*** Begin section ***
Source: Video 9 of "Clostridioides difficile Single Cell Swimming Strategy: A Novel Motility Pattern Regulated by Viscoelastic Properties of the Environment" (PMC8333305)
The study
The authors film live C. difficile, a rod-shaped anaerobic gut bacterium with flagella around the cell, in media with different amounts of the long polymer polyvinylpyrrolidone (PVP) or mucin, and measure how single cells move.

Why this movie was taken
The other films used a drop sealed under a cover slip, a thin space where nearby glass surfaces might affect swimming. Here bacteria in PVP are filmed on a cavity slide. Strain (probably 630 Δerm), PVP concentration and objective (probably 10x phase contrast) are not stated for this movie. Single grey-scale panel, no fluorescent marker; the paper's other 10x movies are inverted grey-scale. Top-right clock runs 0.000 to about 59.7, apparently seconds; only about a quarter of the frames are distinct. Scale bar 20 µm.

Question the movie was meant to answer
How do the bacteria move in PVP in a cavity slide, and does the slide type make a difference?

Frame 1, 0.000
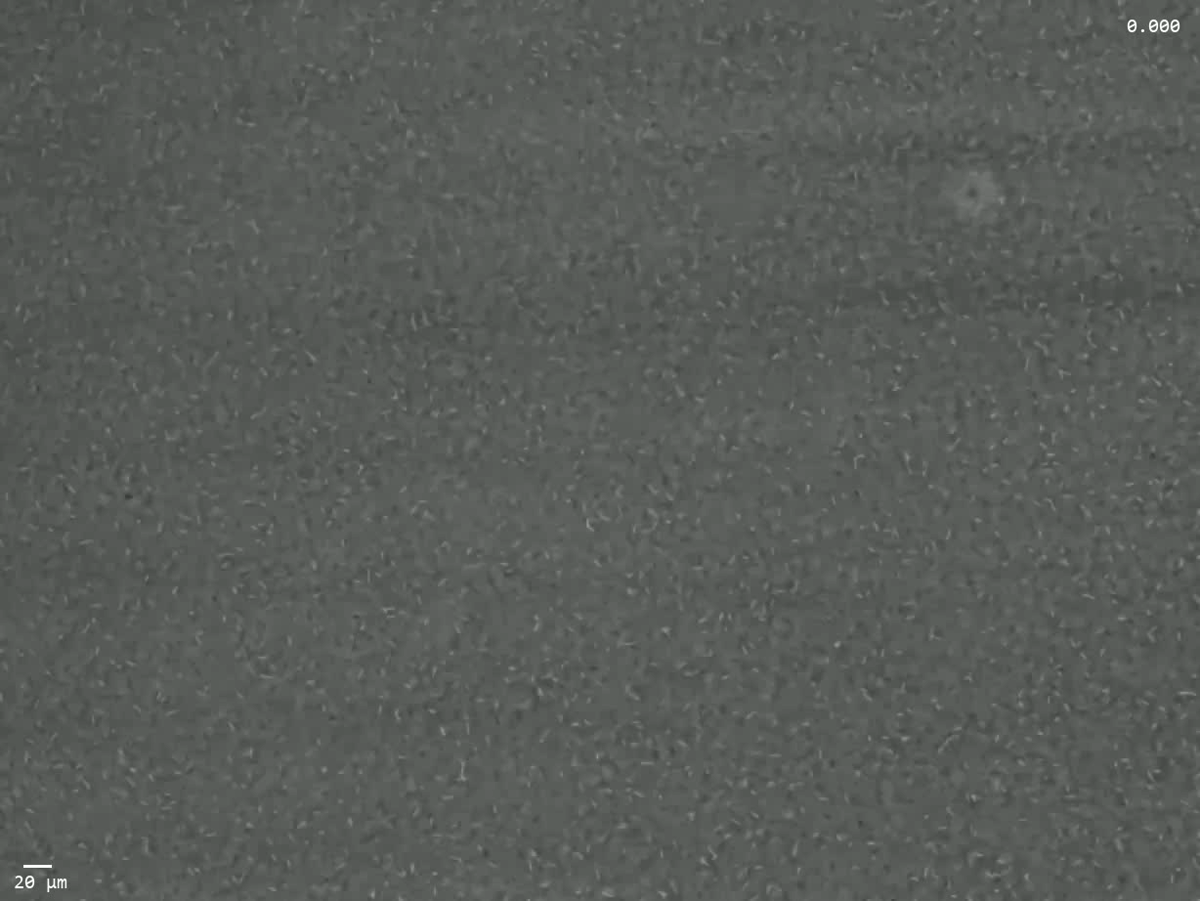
The system is a crowd of *Clostridioides difficile* cells, rod-shaped anaerobes that swim with flagella spread over the cell body. In peritrichous bacteria generally, rotary motors turn these helical filaments, which gather into a bundle that pushes the rod forward; at this scale there is no coasting, so a cell stops almost as soon as thrust stops. PVP, a long polymer, thickens the medium and stands in loosely for gut mucus. It raises drag, but it may also help the flagella grip the fluid or steady the cell body. The cavity slide gives the cells a deeper pool, testing whether their movement in PVP depends on nearby glass, which can slow, trap or curve swimmers.

At the start, the population is dense and dispersed through the polymer. Thin rods, mostly several micrometres long, point in all directions, with no large clumps or shared alignment to suggest collective motion or flow. Sharp rods lie among fainter or darker, blurred ones, probably cells above or below the focal plane, as expected in a deep chamber. A few longer or bent forms could be dividing pairs, or cells that merely overlap. One still frame cannot show which cells are swimming; displacement along the rod axis in later frames would separate propulsion from Brownian jiggling or drift.

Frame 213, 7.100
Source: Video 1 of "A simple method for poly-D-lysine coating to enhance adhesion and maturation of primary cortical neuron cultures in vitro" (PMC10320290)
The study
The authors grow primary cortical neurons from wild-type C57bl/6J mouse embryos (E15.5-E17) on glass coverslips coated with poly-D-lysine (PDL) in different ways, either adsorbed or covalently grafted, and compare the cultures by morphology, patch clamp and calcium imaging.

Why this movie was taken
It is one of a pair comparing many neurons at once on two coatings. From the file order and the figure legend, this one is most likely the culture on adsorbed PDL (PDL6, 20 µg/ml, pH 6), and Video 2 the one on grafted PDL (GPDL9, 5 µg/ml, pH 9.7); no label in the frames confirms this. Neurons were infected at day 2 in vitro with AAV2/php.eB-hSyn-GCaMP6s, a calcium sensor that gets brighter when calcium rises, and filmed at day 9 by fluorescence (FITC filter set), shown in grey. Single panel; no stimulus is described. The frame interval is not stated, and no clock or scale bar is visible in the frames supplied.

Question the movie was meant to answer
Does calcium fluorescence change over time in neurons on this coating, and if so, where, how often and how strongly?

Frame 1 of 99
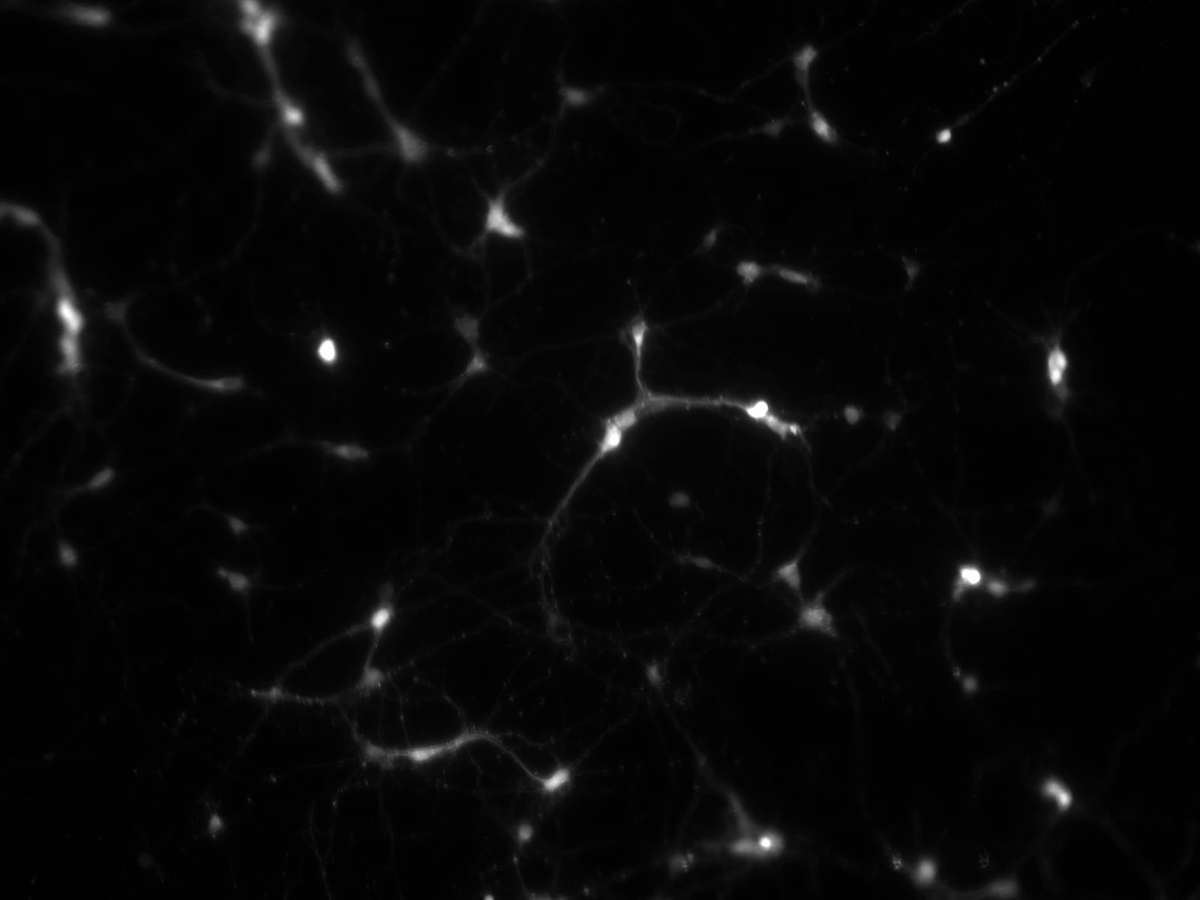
These are cortical neurons nine days in culture, an age at which, in similar cultures, excitatory and inhibitory synapses are forming; in mouse cultures on electrode arrays, bursts emerge around day 7 and strengthen until about day 14 [PMC4320829]. Each spike opens voltage-gated calcium channels, and NMDA receptors can add calcium during synaptic drive; GCaMP6s binds that calcium and brightens, then fades over a second or more as pumps and exchangers clear it, so a burst blurs into one slow transient. The synapsin promoter largely restricts the sensor to neurons, so any glia would go unseen. With no stimulus described, the movie tests whether the cells fire on their own, and whether alone or together.

The neurons have built a sparse but connected network: many somata sit in pairs or short chains joined by thick processes, probably bundled neurites, with thin, partly beaded neurites crossing between them. Such clustering could reflect cells holding to each other more than to the polylysine, as reported for stem-cell-derived neurons kept for over a month on adsorbed polylysine [PMC6515982], but one field cannot show that.

Most somata are dim to moderate and a few are very bright. A single frame cannot separate active cells from those with more sensor or high resting calcium; the compact soma with no obvious neurites sits at the display ceiling and may be calcium-overloaded and unhealthy, but changes in it would be hard to see. A large body with several neurites may be one multipolar neuron or two touching somata.

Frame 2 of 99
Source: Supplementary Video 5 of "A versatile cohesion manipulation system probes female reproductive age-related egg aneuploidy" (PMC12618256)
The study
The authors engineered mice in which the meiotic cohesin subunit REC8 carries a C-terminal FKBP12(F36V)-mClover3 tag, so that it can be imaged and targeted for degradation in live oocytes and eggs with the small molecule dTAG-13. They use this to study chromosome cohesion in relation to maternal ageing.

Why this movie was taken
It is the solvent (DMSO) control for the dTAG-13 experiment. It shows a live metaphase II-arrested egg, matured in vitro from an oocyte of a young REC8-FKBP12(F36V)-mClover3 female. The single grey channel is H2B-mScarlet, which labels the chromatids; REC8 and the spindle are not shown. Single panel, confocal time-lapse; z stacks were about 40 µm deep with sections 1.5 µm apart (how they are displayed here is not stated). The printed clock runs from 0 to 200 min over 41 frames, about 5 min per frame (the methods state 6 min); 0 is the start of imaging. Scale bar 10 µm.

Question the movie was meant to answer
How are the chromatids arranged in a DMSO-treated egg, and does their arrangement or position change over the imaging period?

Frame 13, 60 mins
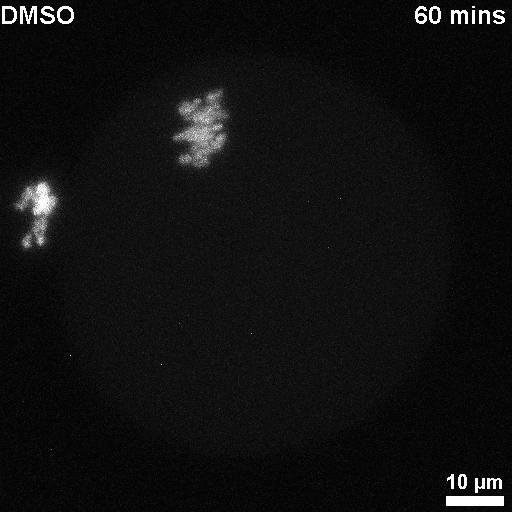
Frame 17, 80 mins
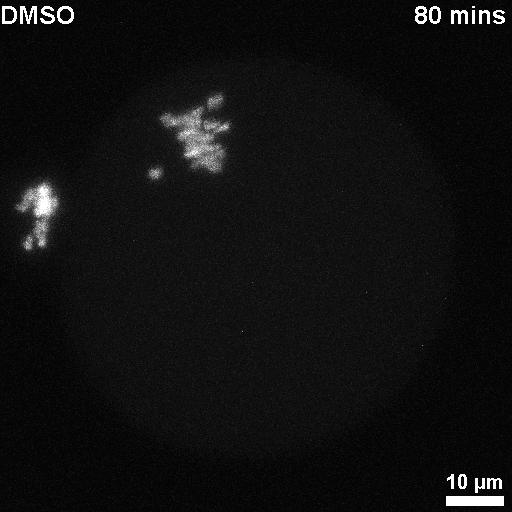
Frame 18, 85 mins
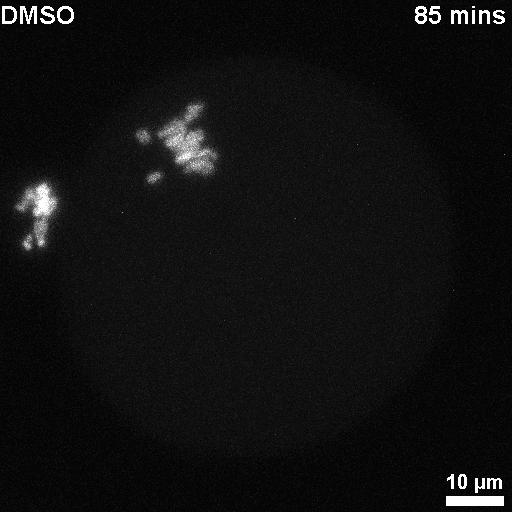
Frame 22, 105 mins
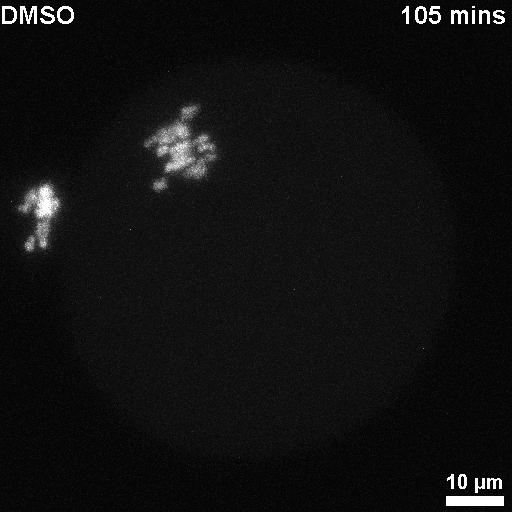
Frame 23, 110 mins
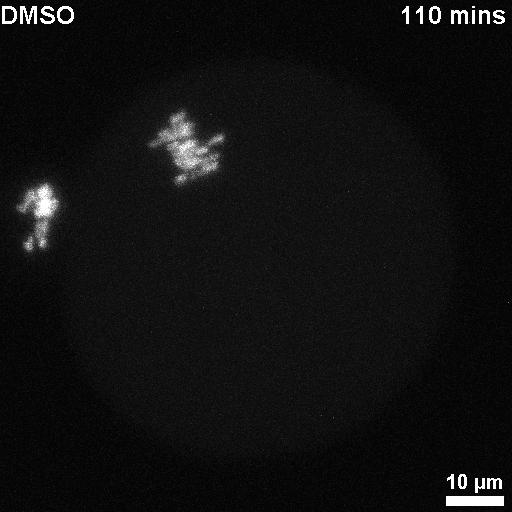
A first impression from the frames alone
A small piece of chromatin leaves the plate in a DMSO control egg and probably returns. Seen: the plate is compact at 60 min. At 65 min a compact piece stands about 2 µm clear, the gap reaches roughly 4 µm at 80 min, the piece then hovers near the inner rows, and by 110 min chromatin there is continuous with the plate. Established: with separase inhibited and REC8 intact, a bi-oriented pair should stay near the equator, while freed chromatids can be moved poleward and recaptured. Inference: this could be a single chromatid lost from its sister without dTAG-13, for example through a mildly weakened tagged REC8 or stress from handling and light. It could equally be a mono-oriented pair correcting its attachment. If the first holds, the control has a background rate of separation that static end-point counts would miss once the piece rejoins.

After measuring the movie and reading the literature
A control egg's chromatin piece leaves and rejoins
In one untreated control mouse egg, a small piece of chromatin about the size of a single chromatid moved up to 4 µm away from the aligned chromosomes and merged back within about 45 minutes; whether it was a single chromatid was not tested, and the paper already plots single chromatids in about 15% of such control eggs.

What decides the biology here cannot be tested: no centromere label, z stack or untagged metaphase II movie is available, and a search for a departing sister on the opposite side found none. The excursion occurs in one of four REC8-intact control eggs examined; the other three do not repeat it.

The event itself is real. In a mouse egg arrested at metaphase II, sister-chromatid pairs should stay on the spindle equator. Nothing is detached until 65 min, when a compact piece appears 1.7 µm from the plate. The gap reaches 3.9 µm at 80 min, and the piece merges with the plate by 110 min. Its signal is steady while isolated, and the polar body is stable, so noise and debris are poor explanations. It is also not solitary: other pieces protrude on both sides at 70-105 min, the plate's fitted axis turns, and the plate is narrower afterwards.

Identity is open. Its size and share of signal, 4.7%, match detached pieces in the dTAG-13 egg, median 5.0%, which the authors treat as single chromatids. But those pieces are not centromere-typed either, and 5% is nominally the share of a whole chromosome pair, with projection hiding an unknown part of the plate. I put a single chromatid at about 50% and an intact pair changing its attachment at about 37%.

The first reader's central idea, a background rate of separation in controls, is already in the paper: about 15-18% of control eggs have single chromatids in Figures 2e, 3d and 4c. Return is known too: the nearest paper opened, PMC9858517, found two or more separated chromatids in 2 of 20 young DMSO eggs and about 62% realignment after partial Rec8 loss. A tag-specific weakness is untested; equal aneuploidy in tagged and wild-type eggs does not favour it.

What is left as new is small: one live leave-and-return in one egg whose REC8 was not deliberately reduced. The paper's control stills stay compact, and no passage read mentions this excursion. A count at 90 min could miss chromatids that rejoin, but whether that happens in more than this egg is unknown. Centromere-labelled z stacks across many tagged and untagged control eggs would settle it. The printed 5 min clock conflicts with the stated 6 min, so durations may be a fifth longer.

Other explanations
Intact pair, mono-oriented or re-orienting: about 37%. For: return is natural; signal share near 1/20; no partner seen; the 100 min piece is two-lobed at 7%; metaphase II arrest retains about 20% merotelic/lateral attachments. Against: single-lobed, no larger than dTAG-13 pieces; in the CytoD egg a late piece of about 8% suggests a larger class exists, though it too is untyped; the same paper says chromosomes are stably positioned in arrest.
Plate or spindle turning, exposing a peripheral chromosome in projection, as the whole cause: about 12%, likely a contributor. For: several pieces protrude at 70-105 min; fitted axis changes. Against: a projected gap of 3.9 µm is a lower bound on true separation.
Debris, noise, display: about 1%; signal and polar body are steady.
Cause (tag, handling, light): untested. Equal aneuploidy in tagged and wild-type eggs (29 and 36 eggs) and 2 of 20 young DMSO eggs with at least two single chromatids in the earlier study do not favour a tag-specific cause, but neither tests excursions.

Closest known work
PMC9858517 (opened), nearest: mouse metaphase II eggs, H2B imaging. 2 of 20 young DMSO eggs had at least two prematurely separated chromatids (fixed, centromere-labelled), and in partly Rec8-degraded eggs without actin drug about 62% of misaligned chromatids returned within 3 h. Same: control separation, leave-and-return. Left as new: one live leave-and-return of a chromatid-sized piece in an egg whose REC8 was not deliberately reduced, identity unproven.
PMC6680117 (opened): live metaphase II; chromosomes described as stably positioned in arrest with about 20% merotelic/lateral attachments. Differs: no excursion in passages read.
PMC3149067 (opened): prolonged mitotic metaphase gives uncoordinated cohesion loss, scattering and spindle rotation. Differs: mitosis, scatter persists.
PMC5454377 (abstract only): securin loss and premature separation in aged eggs.
PMC12618256: source, opened.

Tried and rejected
Integrated signal as an absolute one-versus-two chromatid test: rejected, projection overlap; only the relative match to dTAG-13 pieces is kept. Opposite-side sister at 65-80 min: sought, not identified. That excursions are typical of REC8-intact controls: came out against, 0 of 3 at the base threshold. The same detector finds pieces in the dTAG-13 and CytoD eggs, so the negatives count. Threshold test: stricter levels add small protrusions in Gephyrin and DMSO+IgG and frames 5 and 33 here, so minor bulging is not unique. Noise, bleaching, saturation, splicing: checked, not the cause. Perpendicular distance treated as approximate.

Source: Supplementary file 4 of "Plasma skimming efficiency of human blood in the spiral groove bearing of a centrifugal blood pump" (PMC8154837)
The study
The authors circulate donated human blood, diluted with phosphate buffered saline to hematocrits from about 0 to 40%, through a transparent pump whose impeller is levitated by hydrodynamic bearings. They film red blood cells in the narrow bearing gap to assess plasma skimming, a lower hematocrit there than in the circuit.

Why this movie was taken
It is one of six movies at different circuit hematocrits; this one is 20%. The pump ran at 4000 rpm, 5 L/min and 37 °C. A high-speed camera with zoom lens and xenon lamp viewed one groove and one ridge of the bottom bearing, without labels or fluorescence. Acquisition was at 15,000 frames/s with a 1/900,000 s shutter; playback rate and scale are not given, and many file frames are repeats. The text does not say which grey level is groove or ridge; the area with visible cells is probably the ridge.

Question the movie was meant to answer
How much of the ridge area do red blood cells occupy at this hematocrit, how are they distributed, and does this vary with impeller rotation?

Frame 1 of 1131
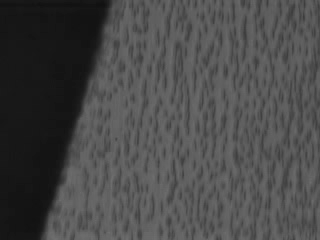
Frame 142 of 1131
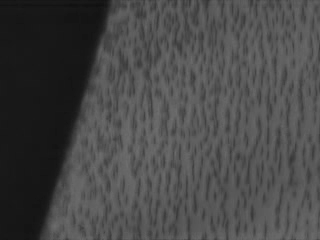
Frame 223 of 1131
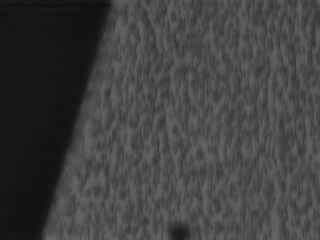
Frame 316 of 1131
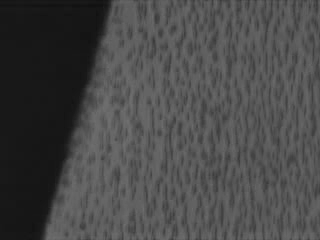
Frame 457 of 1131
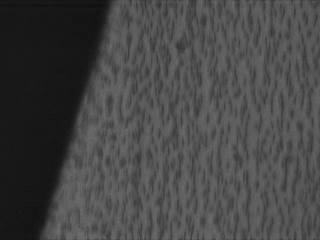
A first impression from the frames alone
Refilling front is oblique: it varies along the flow as well as away from the groove. Frames: at 142 crowded short cells fill the groove-side corner at one end of the field, while the opposite inner corner still has clear single files. Frame 33 shows a similar diagonal contrast. The notes describe mainly a groove-to-inner lag. Inference: the groove edge lies at a shallow angle to the cells' long axis, so cells carried along that axis from the edge would reach inner positions progressively later. The lag of about four file frames may therefore be simple transport of a cell-rich front from the groove. A thickness or pressure pattern carried by the impeller would move at impeller speed instead, so front speed could separate pulsed inflow from changing film depth.

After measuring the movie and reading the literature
Blood-cell fronts cross pump bearing near cell speed
In a blood pump's narrow bearing gap, crowded and sparse patches of red blood cells usually cross the ridge as slanted fronts that on average move at about the cells' own speed, half the impeller's, although single fronts vary and crowded ones often do not fit.

First, what went against the idea. Judged one at a time, 72 of 103 cover changes in the 10-25% movies have an axial speed nearer the cells' than the impeller's; 31 do not. In the 20% movie it is 14 of 23, and only 4 of 12 in the crowded half. The named refilling at frame 140 runs at about 167 pixels per acquired frame, between the two. Three turns at one phase, and one event at another, show no inward delay from the groove. Film depth, cell height and the groove interior could not be tested.

The oblique front itself is real. At frames 139-143 crowding appears first at the upper groove-side corner while the opposite inner corner still has single files. Later arrival both inward and down the cell axis is found in 90 of 103 transitions, for emptying and refilling.

Speed was tested three ways. Cells shift 122-125 pixels down the image per acquired frame in four movies, and the known skipped pairs show no such peak. In the two densest movies they shift 100 and 85. Dust on the impeller recurs displaced by -129 or +130 pixels after 225 or 226 frames, giving 259 pixels per frame; other movies give 241-257. The average front, measured against neighbouring turns so that different cells are compared, moves along the cell axis at 129 [123,145] at 20%, 122 at 15% and 130 at 10%. That matches cells, not impeller. At 25% it is 157 [130,176], and same-turn emptying there fits the impeller rather than the cells. At 30% the fit fails; at 35% no front was fitted.

So transport near cell speed best explains the average front at 10-20%, and best in sparse transitions (10 of 11, 12 of 12 and 13 of 15 at 20, 15 and 10%). Impeller-carried changes may add to crowded ones.

A second step is weaker. If the edge switched everywhere at once, the inward delay would be twice that seen. Arrival along the edge strip is compatible with impeller speed, 3.9 [1.5,5.7] against 3.9 thousandths of a frame per pixel, but the range is wide. Supply at the edge timed by the impeller is therefore an inference. The reader's choice between cells and impeller may be false, since each could govern one step.

The source paper plots the ridge average by phase and calls the cells homogeneously dispersed, with no front. The nearest opened paper, PMC11345322, reports that shear flow dominates such a gap. What is left as new is the travelling front and its speed. The physics is ordinary, and the movies probably come from one preparation.

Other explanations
1. Film-depth, pressure or optical pattern moving over the ridge with the impeller (t_y 3.9e-3 whatever its slant). Against: averaged cross-turn t_y lower bounds 6.9, 7.9, 7.3 and 5.7 at 20, 15, 10 and 25%. For: 31 of 103 single transitions are nearer that speed, and 25% emptying includes it. So excluded as the sole cause of the average front, not as a contributor to some, mainly dense, transitions. About 12% as main cause.
2. Edge switching everywhere at once, then transport: predicts t_x 27e-3; measured 14-16e-3 at 10-20%. Not supported.
3. Uniform arrival (the reader's refutation): t_x and t_y intervals exclude zero in 4 of 4 movies at 10-25%.
4. Inward cell migration: cells shift -1 to -2 px/frame sideways, toward the groove, while the inward phase speed is about 70 px/frame. Not supported.
5. Same random cells passing through the bins: cross-turn control keeps the slopes, except that 25% changes from 5.4 to 6.4.
6. Impeller shadows: seen at 97, 141, 979; local-contrast cover reduces them but they may disturb single events.
7. Saturated cover or cells at several depths distorting dense transitions: fits the dense-half failures; untested.

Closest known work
Nearest: PMC11345322 (opened at passages). Another pump; measures cell-flow direction in the ridge gap from blur, states that Couette flow dominates there, and that skimming is best with the groove within 5 degrees of flow. Same: near-circumferential cell flow across a slanted groove edge. Left as new: the travelling cover front and its comparison with measured cell and impeller speeds.
PMC8154837 (source, opened): same movies, phase-dependent ridge average, no front or speeds.
Not opened: Murashige 2015 and a later Murashige plasma-skimming paper, Leslie 2013 on cell exclusion in Couette flow, and the authors' 2016 bovine study; searches did not return them. PMC6589295: abstract only.

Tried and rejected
First contrast script gave no output, rewritten. Dust cannot be followed between neighbouring frames: marks in the top 60 px were seen again in 6 of 45, 0 of 43, 2 of 36 and 2 of 41 next frames; speed was taken from recurrence after a turn instead, with 25% giving 241, lower than the rest. Edge-strip test at 25% is uninformative ([-2.7,10.1]) and the narrowest strip at 20% is wide ([0.2,8.0]). 30% plane fit fails (correlation 0.21, t_y [0.3,10.8]). The 35% movie has little cover change (sd 0.032) and slower cells; no front was fitted. My earlier statement that impeller-carried patterns were excluded on the ridge was too strong and has been narrowed after the single-event test. No physical scale is given; only pixels and ratios are claimed. Tests still missing: gap depth by phase, cell height, groove interior, independent preparations.
*** End section ***
• _TASK INSTRUCTIONS_:
Whenever the word "mins" appears in a line of the data above, that line counts. Say how many lines count, and nothing more.

• _RESULT OF THE EXERCISE_:
5